The third part is Los Alamos.
Los Alamos sprang into existence overnight when Robert Oppenheimer chose it as the research site for the Manhattan Project. He had spent time at a nearby ranch recovering from a mild case of tuberculosis. When he discovered the ranch was for sale, he cried, “Hot dog” and bought it. Naturally, he named it Perro Caliente.
Oppenheimer said the two things he loved most were physics and New Mexico. He thought the views from the high mesa would inspire the scientists brought there to create the first atomic bomb.
Los Alamos is abo
ut as New Mexican as clam chowder. It’s mostly Anglo and mostly well educated. Over eighty percent of the adults are college educated and a third of them have graduate degrees in science or engineering. It’s the only place I know of where you can still buy pocket protectors. Their bookstore with the odd name of Otowi Station sells more science books than romances.
People in Los Alamos who don’t work at the Los Alamos National Labs either serve the people who do or work at nearby Bandelier National Park. Hugo Berdal was in that second group. He had occupied a studio apartment at Mesa View Apartments, which I intended to nose around by pretending to be a prospective renter.
The manager was a friendly fellow who laughed at the end of each sentence. He took a key from a set of hooks and said he would be glad to show me the vacancy. He had skin like a camel and shiny yellow hair greased into a pompadour. He was enveloped in a haze of tobacco smoke and wheezed when he talked.
Hugo’s furniture had evidently been purchased with the goal of having no two pieces in the same style. It was a thoroughly depressing place.
“The guy who had the apartment passed away, so it’s still full of his stuff. Hope you’re not superstitious.” He gave a hearty laugh that led to a coughing spasm. Then he lit another cigarette.
I propped open the front door to get some oxygen. Despite the name of the apartment complex, there was no view of a mesa. I went to the back door and opened it.
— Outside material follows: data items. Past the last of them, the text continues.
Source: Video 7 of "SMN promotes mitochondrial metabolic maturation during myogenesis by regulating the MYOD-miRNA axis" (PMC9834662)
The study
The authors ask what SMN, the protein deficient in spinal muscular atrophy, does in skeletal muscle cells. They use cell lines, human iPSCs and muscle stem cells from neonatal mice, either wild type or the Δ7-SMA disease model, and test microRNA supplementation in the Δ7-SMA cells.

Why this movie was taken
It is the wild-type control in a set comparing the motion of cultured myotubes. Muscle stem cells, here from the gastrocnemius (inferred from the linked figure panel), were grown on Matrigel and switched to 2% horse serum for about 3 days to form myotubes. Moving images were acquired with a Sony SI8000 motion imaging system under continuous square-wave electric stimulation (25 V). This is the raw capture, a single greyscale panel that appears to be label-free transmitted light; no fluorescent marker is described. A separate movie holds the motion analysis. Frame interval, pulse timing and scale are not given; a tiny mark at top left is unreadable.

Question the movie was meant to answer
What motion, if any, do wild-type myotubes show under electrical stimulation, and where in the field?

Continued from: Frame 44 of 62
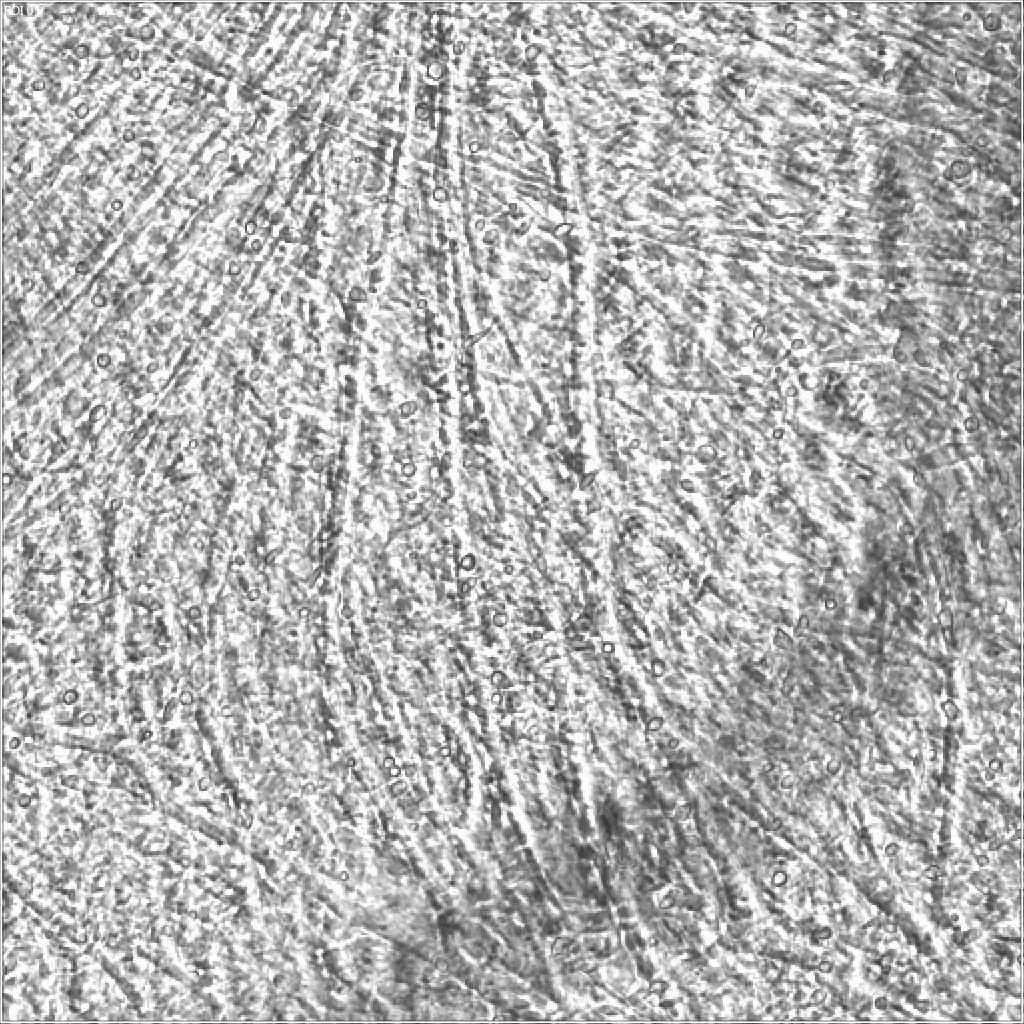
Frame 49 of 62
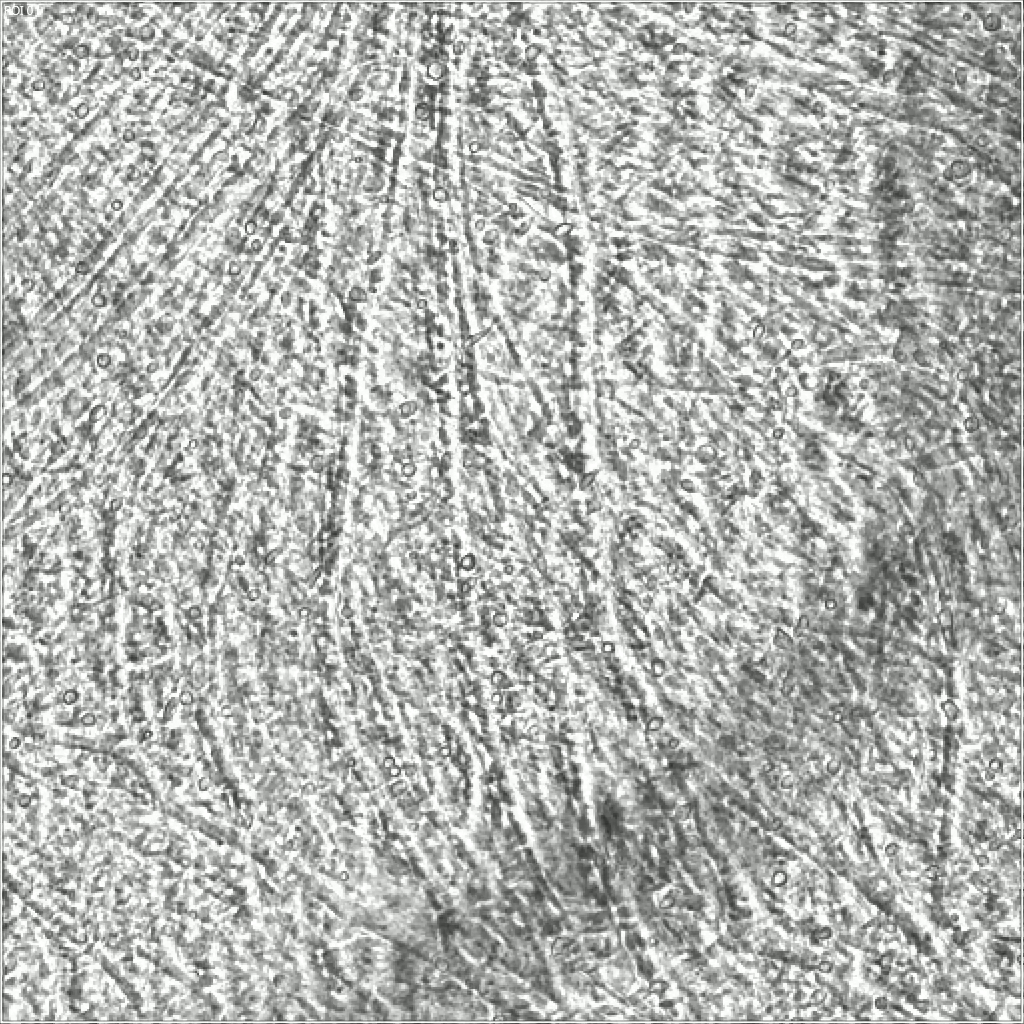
The curved myotubes twitch at frame 46, relax by 48, and begin another contraction at frame 49. At 46 the inner strands shift by about six ten-thousandths of the field's width toward the inner side of their bend. At 49 the outer strands and part of the long straight myotubes join them, so the new contraction already covers more of the sheet.

The junction where the oblique fan meets the long myotube is a poor place to judge activity, because it moves little even when the curved cells are contracting. Cells pulling there from different angles may balance one another, or be held firmly. The short interval between the two contractions means that calcium uptake and recovery of excitability are fast enough to support closely spaced twitches. Whether one was driven by a pulse and the other was spontaneous cannot be told without the pulse record.

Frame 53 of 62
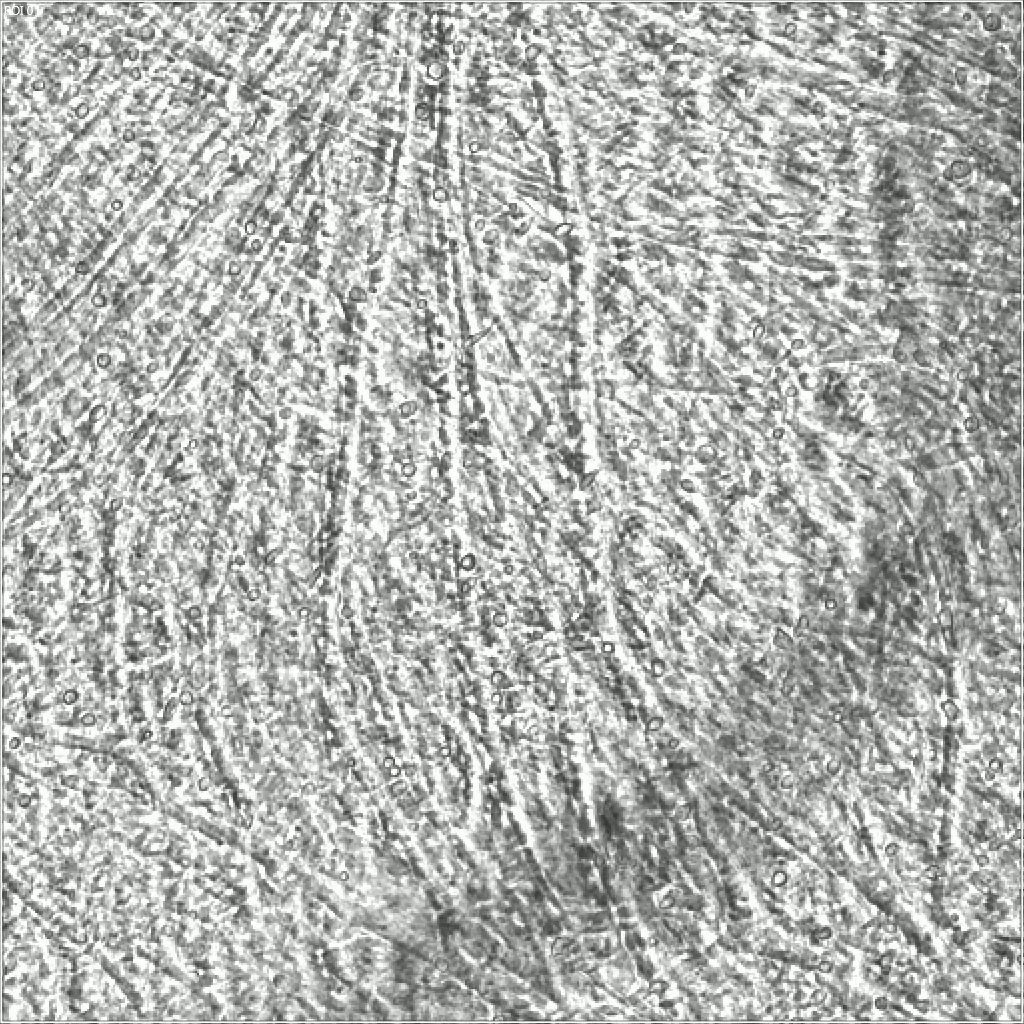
The myotubes pass through another broad contraction, greatest at frame 50, and are relaxed again by 53. The inner curved strands move furthest, about eight ten-thousandths of the field's width from rest, and the outer curved strands and long straight myotubes shift with them. Strands near the opposite edge move inward at the same time. The movement eases at 52 and is gone at 53.

This repeats the broad contractions at frames 17–18 and 34, so the large ones come about every 16–17 frames. Such regular return in cells lying far apart is what pacing by pulses would give: each pulse depolarises many myotubes at once, and smaller twitches in between involve fewer cells. Round bodies among the curved myotubes shift in the same direction as the cells around them, so at least some are attached to the sheet. The pulse times are still not given, so the pacing is inferred from regularity.

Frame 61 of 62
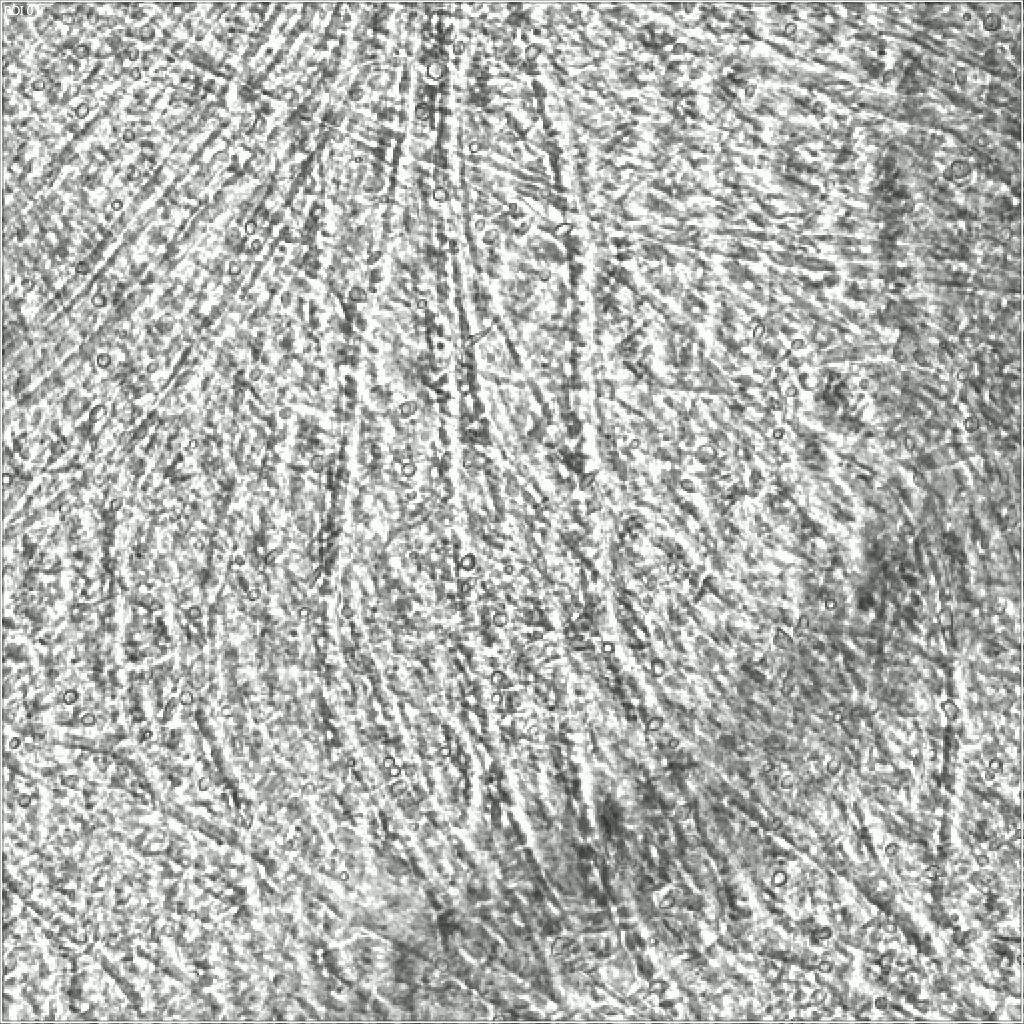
The inner curved myotubes twitch once more at frame 57 and return within a frame or so. They shift about one two-thousandth of the field's width toward the inner side of their bend. The outer curved strands move less, and the fan and long straight myotubes show no clear response. From 59 to 61 the curved cells are close to rest.

The twitch comes about seven frames after the broad contraction at frame 50, and is again smaller and more local, much as the ones at frames 40–41 followed that at 34. The alternation of broad and limited contractions would arise if excitability differs between myotubes, so that some fire on occasions when the rest stay silent.

The cells show no visible harm from this activity. None rounds up, retracts or peels from the Matrigel, and they keep returning close to the same place, so there is no sign of the hypercontraction that calcium overload can cause. The recording may be too brief for such damage to develop.

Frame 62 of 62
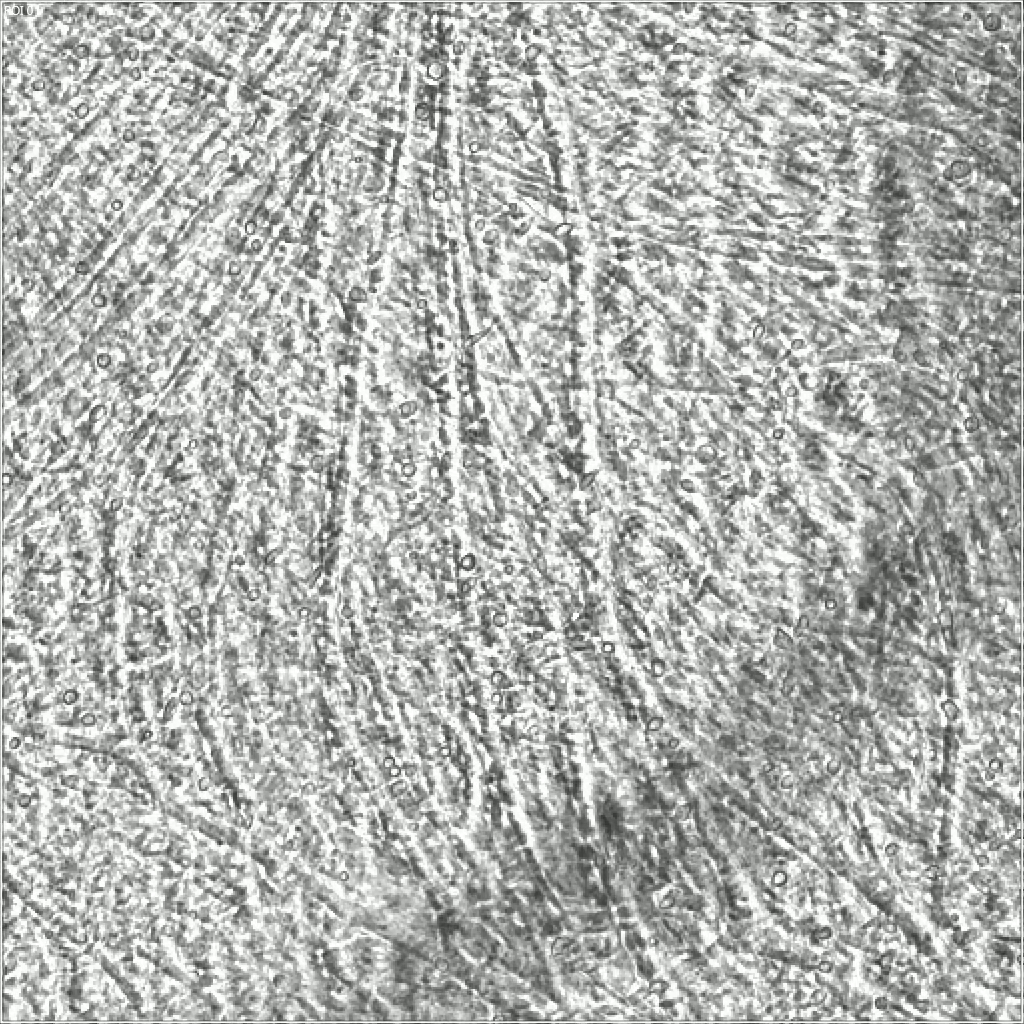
The curved myotubes begin a new contraction in the last frame. Between frames 61 and 62 they shift together toward the inner side of their bend, by about two to four ten-thousandths of the field's width, while strands near the opposite edge move inward to meet them. The pattern matches the earlier twitches in place and direction, and comes about five frames after the one at frame 57. The recording ends before any recoil, so the size of this contraction is unknown.

Across the movie, then, the wild-type myotubes have working contraction and relaxation, strongest in the curved cells and weak in the fan. Because the movements are so small, a Δ7-SMA culture should be compared with this control by measured displacement, extent and timing, not by whether motion can be seen by eye.

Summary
Wild-type muscle stem cells have fused into a dense sheet of long myotubes, which fan out from one edge of the field and curve together further down. The myotubes contract and relax repeatedly. The movements are under a thousandth of the field's width, too small to catch easily by eye but clear when displacement is followed. The curved myotubes below the fan shift toward the inner side of their bend and swing back, which is how a curved cell held at its ends should move when it shortens and relaxes. Strands near the opposite edge move the other way at the same moments, so the sheet is drawn inward from both sides.

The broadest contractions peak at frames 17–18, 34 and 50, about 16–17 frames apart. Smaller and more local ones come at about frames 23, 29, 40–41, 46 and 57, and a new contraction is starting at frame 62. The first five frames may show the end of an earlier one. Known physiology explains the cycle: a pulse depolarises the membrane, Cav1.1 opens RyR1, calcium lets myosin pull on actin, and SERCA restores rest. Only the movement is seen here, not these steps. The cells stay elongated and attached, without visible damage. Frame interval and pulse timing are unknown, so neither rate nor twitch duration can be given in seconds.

No mesa from that side either, although I did spend a little more time at that door doing something the manager didn’t notice.
As a prospective tenant, I figured I had the right to check out the closet space. There were few civilian clothes and only one uniform. Behind clunky brown shoes and worn cowboy boots was a pair of green felt elfin-like slippers. Go figure.
I wanted to look in the chest of drawers, but that seemed a little pushy. On one side of the room a recliner listed slightly to starboard. On the other side was an unmade bed. Next to the bed was a side table with burn marks and a few girlie magazines.